Task goal
Return every line of the records that includes the string "imaging".
──────── Data supplied
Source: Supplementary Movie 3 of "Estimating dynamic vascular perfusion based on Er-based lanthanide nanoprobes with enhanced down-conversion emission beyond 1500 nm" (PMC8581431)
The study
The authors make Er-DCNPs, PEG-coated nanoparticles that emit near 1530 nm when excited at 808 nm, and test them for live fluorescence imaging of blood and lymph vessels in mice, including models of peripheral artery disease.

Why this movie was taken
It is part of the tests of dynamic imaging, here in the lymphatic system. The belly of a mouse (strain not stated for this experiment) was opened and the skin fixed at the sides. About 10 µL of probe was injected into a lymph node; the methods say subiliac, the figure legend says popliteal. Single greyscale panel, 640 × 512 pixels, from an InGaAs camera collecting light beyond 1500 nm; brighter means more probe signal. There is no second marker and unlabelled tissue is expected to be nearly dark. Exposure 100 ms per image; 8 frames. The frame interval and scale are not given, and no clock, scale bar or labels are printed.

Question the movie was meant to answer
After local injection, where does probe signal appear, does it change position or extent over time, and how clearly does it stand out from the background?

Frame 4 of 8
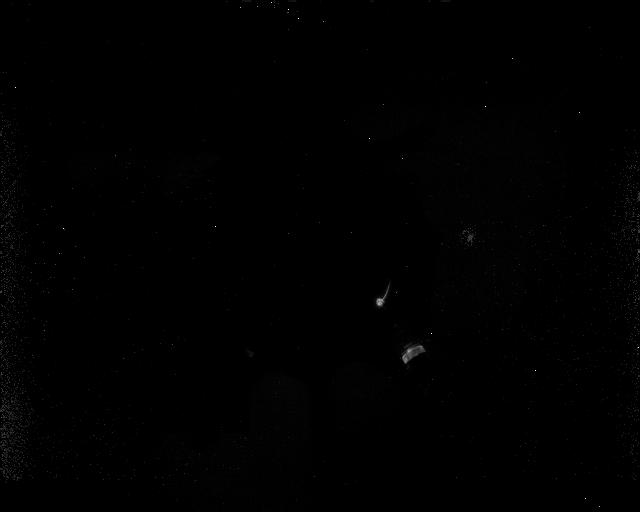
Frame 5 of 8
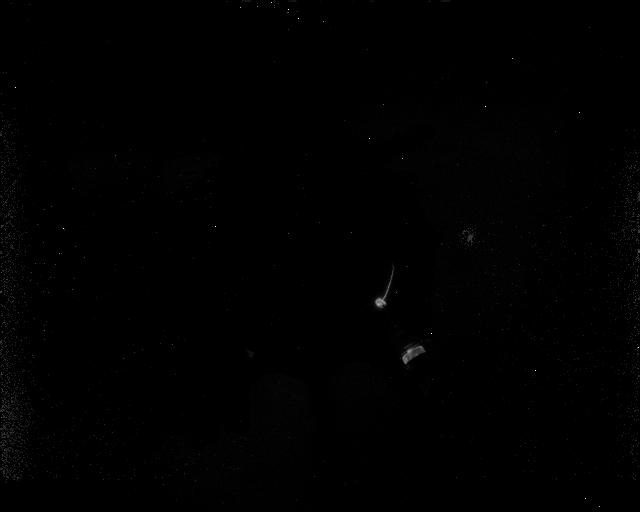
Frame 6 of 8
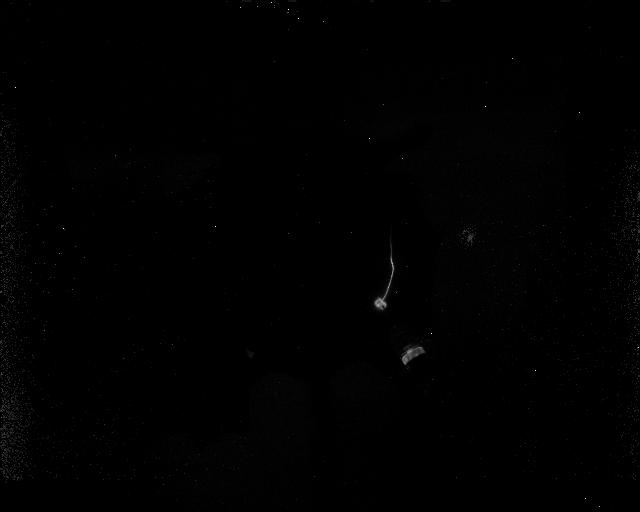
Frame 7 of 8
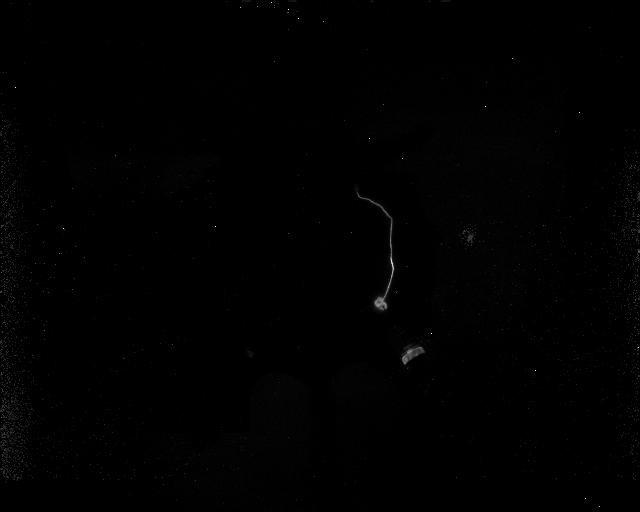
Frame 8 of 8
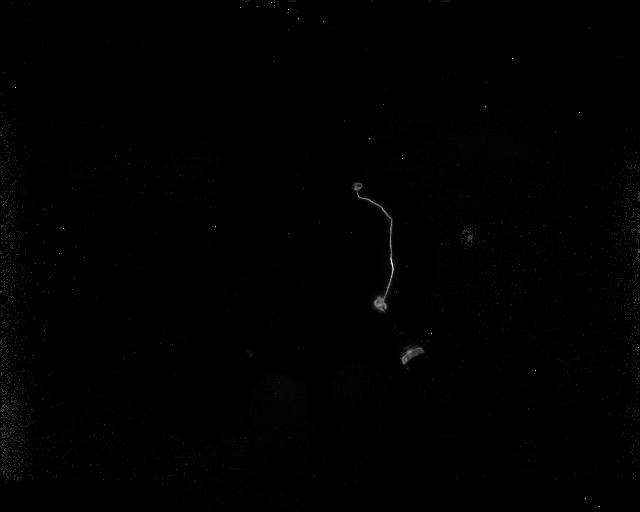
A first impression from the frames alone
A ring with a dark centre appears at the vessel's end: probable rim-first filling of a second node. Frames: the line ends in a weak haze in frame 7 and in a small ring, brightest where the vessel enters, in frame 8. Established: lymph enters a node by afferents into the subcapsular sinus before it percolates past the cell-packed cortex. Inference: the probe has reached a downstream node, probably the proper axillary, and outlines its sinus first. If so, one wide-field emission channel resolves the early order of compartment filling in a small node without sectioning. The ring is only a few pixels wide and is seen clearly in one frame, so a tight vessel loop is not excluded.

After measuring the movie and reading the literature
Tiny ring where lymph tracer reaches next node
In the last frame of one movie, tracer running up a mouse lymph vessel ends in a roughly 2 mm spot with a darker centre, most likely the next lymph node, but one coarse frame cannot show that the node's outer channel filled first, and that order was already published for this route.

When tracer is pushed into a mouse's subiliac node it leaves along one long vessel towards the armpit. In this movie the bright line lengthens until frame 7, where its tip is a haze, and in frame 8 it ends in a small spot with a dark middle. The first reader proposed a second node filling from its rim inward. The test that would decide this, later frames or a section, does not exist here, and the shape fits did not single out a shell.

The spot and its darker middle are seen, in 1 of 8 frames and in 1 node. The summed signal goes from 0 (frames 1-6) to 481 and then 4564. The enclosed dip is 27 grey levels. No such dip appears in 8 of 8 frames of a static bright crescent or in 58 of 58 readings of two bright blobs in Movie 2, and JPEG recompression does not make one. Against it, residuals from the crescent pasted on a solid disc gave an equal dip in 4.8-8.6% of trials, and it shrinks to 10 after 3 x 3 smoothing. The hole is probably real, but it is close to the limit of resolution.

That the spot is a node is likely. The paper marks it as the end point, it is about 2 mm wide (inferred), and Scheme 1 shows a compact body there, far wider than the vessel. A study of this route found flow to the proper, not the accessory, axillary node, so the first reader's name is probably right.

That the sinus filled first is untested. A shell, a disc and a loop fit almost equally. The injected node, filled by needle, also gains a darker core while its edge brightens, so a dark middle is not specific to entry by an afferent vessel. Scheme 1, probably a later moment, shows a mostly filled body with a faint dim patch, but at half scale frame 8 would also look nearly solid. I give 50% to rim-first filling, 27% to other uneven filling, 16% to noise or compression and 7% to a curl.

The biology is in print. After subiliac injection, live ultrasound showed the marginal sinus of the proper axillary node first and deeper parts later, and dye with histology agrees. So resolving this order live, without sectioning, is not new. What is left is a faster optical glimpse of a known event, in one animal and one frame, during an injection that may itself drive the flow.

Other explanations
1) Uneven filling that is not sinus-first (lobules, branching end vessels, a follicle, hilum or fat): about 27%. For: in the injected node the core falls 132, 121, 107, 95, 81 over frames 4-8 while an edge point rises 31, 75, 99, 102, 107, with enclosed dips of 18, 6, 24, 22, 22, without entry by afferents. Against: nothing specific.
2) Noise or compression made the hole in a real solid spot: about 16%. For: 4.8-8.6% false-hole rate with crescent residuals, one frame, block edges, unknown codec. Against: 0 of 8 crescent frames and 0 of 58 blob readings; JPEG test; Scheme 1 has a dim patch in a similar upper position, though it is recoloured artwork.
3) A vessel curl or dive: about 7%. For: hook-like shape, weak left closure. Against: worst fit; compact wide body in Scheme 1.
4) Saturation roll-over: under 1% (peak 117 of 255).

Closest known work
Nearest: PMC6744402 (opened). Contrast liposomes injected into the mouse subiliac node appear first in the marginal sinus of the proper axillary node at about 60 s, then in deeper sinuses and cortex, by live ultrasound. Same route and order; differs in MXH10/Mo-lpr mice with swollen nodes, a 50 uL/min pump, and ultrasound.
PMC5007471 (opened): dye from the subiliac node fills the marginal sinus of the proper axillary node, with histology; states there is no route from subiliac to accessory axillary node, so the source paper's name is probably wrong and the first reader's 'proper axillary' right.
PMC5897414 (opened): one-way unbranched inguinal-to-proper-axillary vessel, near-infrared liposomes.
PMC9251010 (opened): afferents open into the subcapsular sinus; tracer can sit in a belt or in one lobule, which supports uneven filling.
Left as new: at most a faster optical glimpse, in one frame, of a known order.

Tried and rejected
Model fits (shell, disc, ball, loop) do not separate the explanations. The first hole detector (3 or more pixels at depth 20) missed the ring; a local version found it. Crescent residuals without registration gave a 70% false-hole rate; the crescent drifts by up to about 2 pixels, and after registration the rate is 4.8-8.6%, still higher than my first noise test suggested, so I raised the artefact rival from 10 to 16%. Fig 4G and Scheme 1 are too coarse to test the centre's filling. A check returned nothing and the end of a check was cut, so the noise test was rerun in a check.
────────────────
Solution for this exercise
The authors make Er-DCNPs, PEG-coated nanoparticles that emit near 1530 nm when excited at 808 nm, and test them for live fluorescence imaging of blood and lymph vessels in mice, including models of peripheral artery disease.
It is part of the tests of dynamic imaging, here in the lymphatic system. The belly of a mouse (strain not stated for this experiment) was opened and the skin fixed at the sides. About 10 µL of probe was injected into a lymph node; the methods say subiliac, the figure legend says popliteal. Single greyscale panel, 640 × 512 pixels, from an InGaAs camera collecting light beyond 1500 nm; brighter means more probe signal. There is no second marker and unlabelled tissue is expected to be nearly dark. Exposure 100 ms per image; 8 frames. The frame interval and scale are not given, and no clock, scale bar or labels are printed.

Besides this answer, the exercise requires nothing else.